GoogleDriveGenerator discovers files in a Drive folder and routes presentations (application/vnd.google-apps.presentation) to GoogleSlidesFetcher via source_type="slides".

GoogleSlidesFetcher uses the Slides API v1 to retrieve the full presentation structure. It iterates through every slide and extracts text from shapes and tables, returning the raw pageElements list per slide.

packet.data is a nested list — one entry per slide, each containing the raw pageElements from the Slides API. Use the Chunking pipeline's json strategy to further process the structure, or flatten it into plain text for indexing.

Install the dependencies before running with a real account:

Bash

pip install google-api-python-client google-auth
python quick_start_google_slides.py

The example below mocks all Google API calls so it runs without any OAuth token. Remove setup_mock(), obtain a token.json with the drive.readonly and presentations.readonly scopes, and set GOOGLE_TOKEN_PATH to go live.

Python

import json
import os
import sys
from unittest.mock import MagicMock

from sayou.brain.pipelines.transfer import TransferPipeline

OUTPUT_DIR = "./sayou_archive/google_slides"

Mock Setup¶

The mock simulates a Drive folder with two presentations.

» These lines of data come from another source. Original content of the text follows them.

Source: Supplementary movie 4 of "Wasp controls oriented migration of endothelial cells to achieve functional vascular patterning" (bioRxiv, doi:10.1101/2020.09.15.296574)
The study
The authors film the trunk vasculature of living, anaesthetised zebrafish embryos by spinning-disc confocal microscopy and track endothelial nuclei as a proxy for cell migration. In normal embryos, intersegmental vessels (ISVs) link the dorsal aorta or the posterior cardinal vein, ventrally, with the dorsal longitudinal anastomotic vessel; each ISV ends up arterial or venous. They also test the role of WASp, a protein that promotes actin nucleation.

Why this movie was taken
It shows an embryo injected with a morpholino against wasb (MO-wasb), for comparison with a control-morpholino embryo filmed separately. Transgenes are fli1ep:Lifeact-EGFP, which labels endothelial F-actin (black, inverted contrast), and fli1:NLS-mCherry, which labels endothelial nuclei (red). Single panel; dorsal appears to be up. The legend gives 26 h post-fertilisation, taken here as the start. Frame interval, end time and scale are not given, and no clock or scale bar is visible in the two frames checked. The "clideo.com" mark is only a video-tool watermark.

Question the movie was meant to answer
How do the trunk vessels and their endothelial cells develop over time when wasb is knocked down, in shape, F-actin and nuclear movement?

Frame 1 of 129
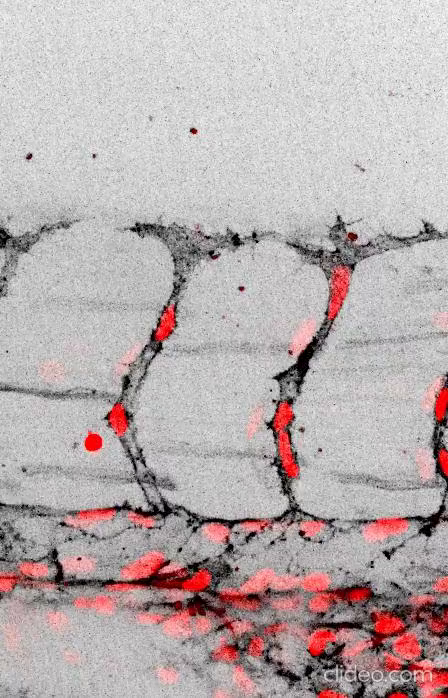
The endothelial cells here are building the first trunk circuit: intersegmental vessels (ISVs) have sprouted from the roof of the dorsal aorta, climbed between the somites, and are now joining their neighbours into the dorsal longitudinal anastomotic vessel (DLAV). The tip cells have spread into T shapes at the dorsal side and extend short, spiky, Lifeact-rich protrusions along the future DLAV. One gap between neighbouring ISVs still looks open, while another appears bridged, so anastomosis is under way but incomplete.

Each complete ISV in view holds only two or three labelled nuclei, spaced along a thin stalk. One stalk shows paired F-actin lines near the aorta, which could be cell borders flanking an early lumen, though a still frame cannot show whether it is open or carrying blood. Below, the crowded nuclei belong to the aorta and the posterior cardinal vein region.

In normal embryos, all these primary ISVs start out connected to the aorta; later, venous sprouts convert some into veins, and cells redistribute as vessels lumenise and flow begins. WASp promotes actin nucleation through Arp2/3, so wasb knockdown may impair protrusion, junction remodelling or migration. At this point, sprouting and filopodia-like protrusions are clearly present despite the morpholino; the test is whether nuclei move and vessels mature normally from here.

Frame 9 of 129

GoogleSlidesFetcher calls: - service.presentations().get(presentationId=…).execute()

The mock returns a presentation with two slides: - Slide 1: a title text box - Slide 2: a text box and a two-column table

To switch to live mode: delete this function and its call below.

Python

def setup_mock():
    def _make_text_element(text: str) -> dict:
        return {"shape": {"text": {"textElements": [{"textRun": {"content": text}}]}}}

    def _make_table_element(rows: list) -> dict:
        return {
            "table": {
                "tableRows": [
                    {
                        "tableCells": [
                            {"text": {"textElements": [{"textRun": {"content": cell}}]}}
                            for cell in row
                        ]
                    }
                    for row in rows
                ]
            }
        }

    mock_presentation = {
        "title": "Q1 Engineering Review",
        "slides": [
            {
                "pageElements": [
                    _make_text_element("Q1 Engineering Review"),
                    _make_text_element("Presented by the Platform Team"),
                ]
            },
            {
                "pageElements": [
                    _make_text_element("Key Metrics"),
                    _make_table_element(
                        [
                            ["Metric", "Q1", "Target"],
                            ["Throughput", "1.2M", "1.0M"],
                            ["Error rate", "0.03%", "< 0.1%"],
                            ["P99 latency", "120ms", "< 200ms"],
                        ]
                    ),
                ]
            },
        ],
    }

    # --- Drive: file list ---
    mock_files_list = MagicMock()
    mock_files_list.list.return_value.execute.return_value = {
        "files": [
            {
                "id": "pres-001",
                "name": "Q1 Engineering Review",
                "mimeType": "application/vnd.google-apps.presentation",
                "webViewLink": "https://docs.google.com/presentation/d/pres-001",
                "createdTime": "2024-03-01T09:00:00Z",
                "modifiedTime": "2024-03-31T17:00:00Z",
            },
            {
                "id": "pres-002",
                "name": "Roadmap 2024 H2",
                "mimeType": "application/vnd.google-apps.presentation",
                "webViewLink": "https://docs.google.com/presentation/d/pres-002",
                "createdTime": "2024-04-01T09:00:00Z",
                "modifiedTime": "2024-04-15T11:00:00Z",
            },
        ]
    }

    mock_slides_service = MagicMock()
    mock_slides_service.presentations.return_value.get.return_value.execute.return_value = (
        mock_presentation
    )

    mock_drive_service = MagicMock()
    mock_drive_service.files.return_value = mock_files_list

    def _build(service_name, *args, **kwargs):
        if service_name == "drive":
            return mock_drive_service
        return mock_slides_service

    mock_creds = MagicMock()
    mock_creds_module = MagicMock()
    mock_creds_module.Credentials.from_authorized_user_file.return_value = mock_creds

    mock_discovery = MagicMock()
    mock_discovery.build.side_effect = _build

    sys.modules["googleapiclient"] = MagicMock()
    sys.modules["googleapiclient.discovery"] = mock_discovery
    sys.modules["googleapiclient.http"] = MagicMock()
    sys.modules["googleapiclient.errors"] = MagicMock()
    sys.modules["google"] = MagicMock()
    sys.modules["google.oauth2"] = MagicMock()
    sys.modules["google.oauth2.credentials"] = mock_creds_module
    sys.modules["chardet"] = MagicMock()

Collect Presentations from a Folder¶

Point source at any Drive folder. GoogleDriveGenerator auto-routes presentation files to GoogleSlidesFetcher.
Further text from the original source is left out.